Copy the chart from the local Nexus repository into the current directory:
Replace the version in the following example with the version noted in the previous step.
wget https://packages.local/repository/charts/cray-console-data-1.0.8.tgz
(ncn-mw#) Uninstall the current cray-console-data service.
helm uninstall -n services cray-console-data
Example output:
release "cray-console-data" uninstalled
(ncn-mw#) Wait for all resources to be removed.
Watch the deployed pods terminate.
Watch the services from the cray-console-data Helm chart as
they are terminated and removed:
watch -n .2 'kubectl -n services get pods | grep cray-console-data'
Output similar to the following will be returned:
cray-console-data-764f9d46b5-vbs7w 2/2 Running 0 4d20h
cray-console-data-postgres-0 3/3 Running 0 20d
cray-console-data-postgres-1 3/3 Running 0 20d
cray-console-data-postgres-2 3/3 Terminating 0 4d20h
This may take several minutes to complete. When all of the services have terminated and nothing
is displayed any longer, use ctrl-C to exit from the watch command.
Check that the data PVC instances have been removed.
kubectl -n services get pvc | grep console-data-postgres
There should be no PVC instances returned by this command. If there are, delete them manually with the following command:
Replace the name of the PVC in the following example with the PVC to be deleted.
kubectl -n services delete pvc pgdata-cray-console-data-postgres-0
Repeat until all of the `pgdata-cray-console-data-postgres-’ instances are removed.
(ncn-mw#) Install the Helm chart.
Install using the file downloaded previously:
helm install -n services cray-console-data ./cray-console-data-1.0.8.tgz
Example output:
NAME: cray-console-data
LAST DEPLOYED: Mon Oct 25 22:44:49 2021
NAMESPACE: services
STATUS: deployed
REVISION: 1
TEST SUITE: None
(ncn-mw#) Verify that all services restart correctly.
Watch the services come back up again.
watch -n .2 'kubectl -n services get pods | grep cray-console-data'
After a little time, expected output should look similar to:
cray-console-data-764f9d46b5-vbs7w 2/2 Running 0 5m
cray-console-data-postgres-0 3/3 Running 0 4m
cray-console-data-postgres-1 3/3 Running 0 3m
cray-console-data-postgres-2 3/3 Running 0 2m
It will take a few minutes after these services are back up and running for the console services to settle and rebuild the database.

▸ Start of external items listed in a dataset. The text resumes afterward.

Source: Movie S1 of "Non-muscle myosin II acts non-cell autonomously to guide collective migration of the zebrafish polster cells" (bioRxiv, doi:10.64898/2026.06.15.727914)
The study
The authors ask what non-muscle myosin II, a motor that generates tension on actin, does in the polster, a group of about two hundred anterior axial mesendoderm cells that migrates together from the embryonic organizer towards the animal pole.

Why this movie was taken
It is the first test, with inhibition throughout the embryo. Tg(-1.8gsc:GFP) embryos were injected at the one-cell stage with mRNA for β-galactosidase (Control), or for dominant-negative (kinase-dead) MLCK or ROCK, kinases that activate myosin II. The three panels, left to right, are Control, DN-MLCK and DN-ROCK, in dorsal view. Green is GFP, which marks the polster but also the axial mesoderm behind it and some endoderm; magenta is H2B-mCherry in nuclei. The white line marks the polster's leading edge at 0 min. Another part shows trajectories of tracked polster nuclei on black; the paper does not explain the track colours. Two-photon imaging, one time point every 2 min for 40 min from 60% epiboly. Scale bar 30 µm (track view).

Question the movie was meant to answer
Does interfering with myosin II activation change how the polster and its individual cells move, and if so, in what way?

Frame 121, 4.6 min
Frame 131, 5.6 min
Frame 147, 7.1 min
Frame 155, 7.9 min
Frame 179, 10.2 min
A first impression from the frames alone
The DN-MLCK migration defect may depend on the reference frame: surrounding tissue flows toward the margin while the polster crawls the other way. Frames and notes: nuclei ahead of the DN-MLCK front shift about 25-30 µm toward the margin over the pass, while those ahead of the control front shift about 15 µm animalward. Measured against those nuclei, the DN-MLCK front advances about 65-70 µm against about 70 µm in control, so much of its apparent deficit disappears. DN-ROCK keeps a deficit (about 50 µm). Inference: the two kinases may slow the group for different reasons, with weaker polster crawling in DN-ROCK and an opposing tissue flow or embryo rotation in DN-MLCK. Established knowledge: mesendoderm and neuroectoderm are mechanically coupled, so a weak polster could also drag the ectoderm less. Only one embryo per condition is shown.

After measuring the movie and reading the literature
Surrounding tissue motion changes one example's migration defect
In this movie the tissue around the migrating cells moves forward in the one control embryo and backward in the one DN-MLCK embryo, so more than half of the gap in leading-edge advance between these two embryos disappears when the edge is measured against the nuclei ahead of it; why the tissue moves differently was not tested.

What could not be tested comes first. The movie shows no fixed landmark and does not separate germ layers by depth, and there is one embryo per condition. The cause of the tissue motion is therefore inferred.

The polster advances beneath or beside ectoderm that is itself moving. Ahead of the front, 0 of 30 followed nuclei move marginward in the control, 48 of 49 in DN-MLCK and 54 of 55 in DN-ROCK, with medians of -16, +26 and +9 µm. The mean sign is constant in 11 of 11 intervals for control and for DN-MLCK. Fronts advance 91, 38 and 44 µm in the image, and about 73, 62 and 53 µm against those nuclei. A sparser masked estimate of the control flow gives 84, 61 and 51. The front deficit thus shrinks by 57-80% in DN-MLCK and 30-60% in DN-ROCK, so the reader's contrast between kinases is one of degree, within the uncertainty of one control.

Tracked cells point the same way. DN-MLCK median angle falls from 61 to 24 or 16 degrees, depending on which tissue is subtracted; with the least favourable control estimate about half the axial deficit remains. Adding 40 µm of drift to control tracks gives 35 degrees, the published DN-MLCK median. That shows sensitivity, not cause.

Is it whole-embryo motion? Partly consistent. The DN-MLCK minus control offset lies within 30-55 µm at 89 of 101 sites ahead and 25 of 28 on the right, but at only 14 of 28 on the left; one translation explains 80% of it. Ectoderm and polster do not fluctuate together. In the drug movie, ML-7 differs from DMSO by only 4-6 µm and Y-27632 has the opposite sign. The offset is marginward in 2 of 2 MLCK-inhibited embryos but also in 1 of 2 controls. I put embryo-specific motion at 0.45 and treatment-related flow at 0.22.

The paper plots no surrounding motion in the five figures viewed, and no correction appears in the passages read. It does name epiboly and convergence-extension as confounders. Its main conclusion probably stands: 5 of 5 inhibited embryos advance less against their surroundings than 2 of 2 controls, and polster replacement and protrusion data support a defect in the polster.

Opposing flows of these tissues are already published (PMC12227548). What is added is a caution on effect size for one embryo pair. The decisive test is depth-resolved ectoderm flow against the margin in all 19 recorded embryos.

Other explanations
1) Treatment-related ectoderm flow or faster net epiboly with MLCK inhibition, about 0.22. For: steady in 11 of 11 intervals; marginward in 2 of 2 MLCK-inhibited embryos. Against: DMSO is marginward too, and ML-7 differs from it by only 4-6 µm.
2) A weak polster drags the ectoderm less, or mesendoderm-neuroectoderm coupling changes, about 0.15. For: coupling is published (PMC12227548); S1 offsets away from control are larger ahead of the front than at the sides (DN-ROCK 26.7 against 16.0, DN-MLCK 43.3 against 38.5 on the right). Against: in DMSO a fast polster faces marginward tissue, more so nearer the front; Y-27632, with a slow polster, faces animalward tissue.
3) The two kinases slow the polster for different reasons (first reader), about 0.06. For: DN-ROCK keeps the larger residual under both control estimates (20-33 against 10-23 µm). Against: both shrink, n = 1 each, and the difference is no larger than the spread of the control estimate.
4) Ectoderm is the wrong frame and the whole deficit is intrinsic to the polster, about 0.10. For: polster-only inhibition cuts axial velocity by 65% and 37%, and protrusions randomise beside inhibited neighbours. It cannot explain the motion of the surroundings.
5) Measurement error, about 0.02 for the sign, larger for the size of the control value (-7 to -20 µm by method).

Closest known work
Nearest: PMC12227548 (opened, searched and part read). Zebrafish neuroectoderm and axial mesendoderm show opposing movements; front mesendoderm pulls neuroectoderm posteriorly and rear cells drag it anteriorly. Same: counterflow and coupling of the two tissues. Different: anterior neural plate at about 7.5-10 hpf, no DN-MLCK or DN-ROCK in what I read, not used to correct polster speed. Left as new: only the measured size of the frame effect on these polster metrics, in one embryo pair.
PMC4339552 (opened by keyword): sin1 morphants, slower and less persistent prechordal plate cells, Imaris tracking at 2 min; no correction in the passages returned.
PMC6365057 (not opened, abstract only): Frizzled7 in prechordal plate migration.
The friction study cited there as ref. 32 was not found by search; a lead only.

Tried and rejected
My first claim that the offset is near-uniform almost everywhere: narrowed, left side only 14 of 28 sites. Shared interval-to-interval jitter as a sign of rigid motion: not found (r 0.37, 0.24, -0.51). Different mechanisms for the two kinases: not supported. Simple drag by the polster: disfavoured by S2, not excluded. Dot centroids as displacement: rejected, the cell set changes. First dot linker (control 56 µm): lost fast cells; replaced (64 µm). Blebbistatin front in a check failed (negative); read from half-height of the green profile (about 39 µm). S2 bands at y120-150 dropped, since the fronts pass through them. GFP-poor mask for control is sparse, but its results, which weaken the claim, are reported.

Query cray-console-operator for a node location.
After a few minutes, query cray-console-operator to find the pod a particular node is connected to.
In the following example, replace the cray-console-operator pod name with the actual name of the
running pod, and replace the component name (xname) with an actual node xname on the system.
kubectl -n services exec -it cray-console-operator-7fdc797f9f-xz8rt -- sh -c '/app/get-node x9000c3s3b0n1'
Example output:
{"podname":"cray-console-node-0"}
This confirms that the cray-console-data service is up and operational.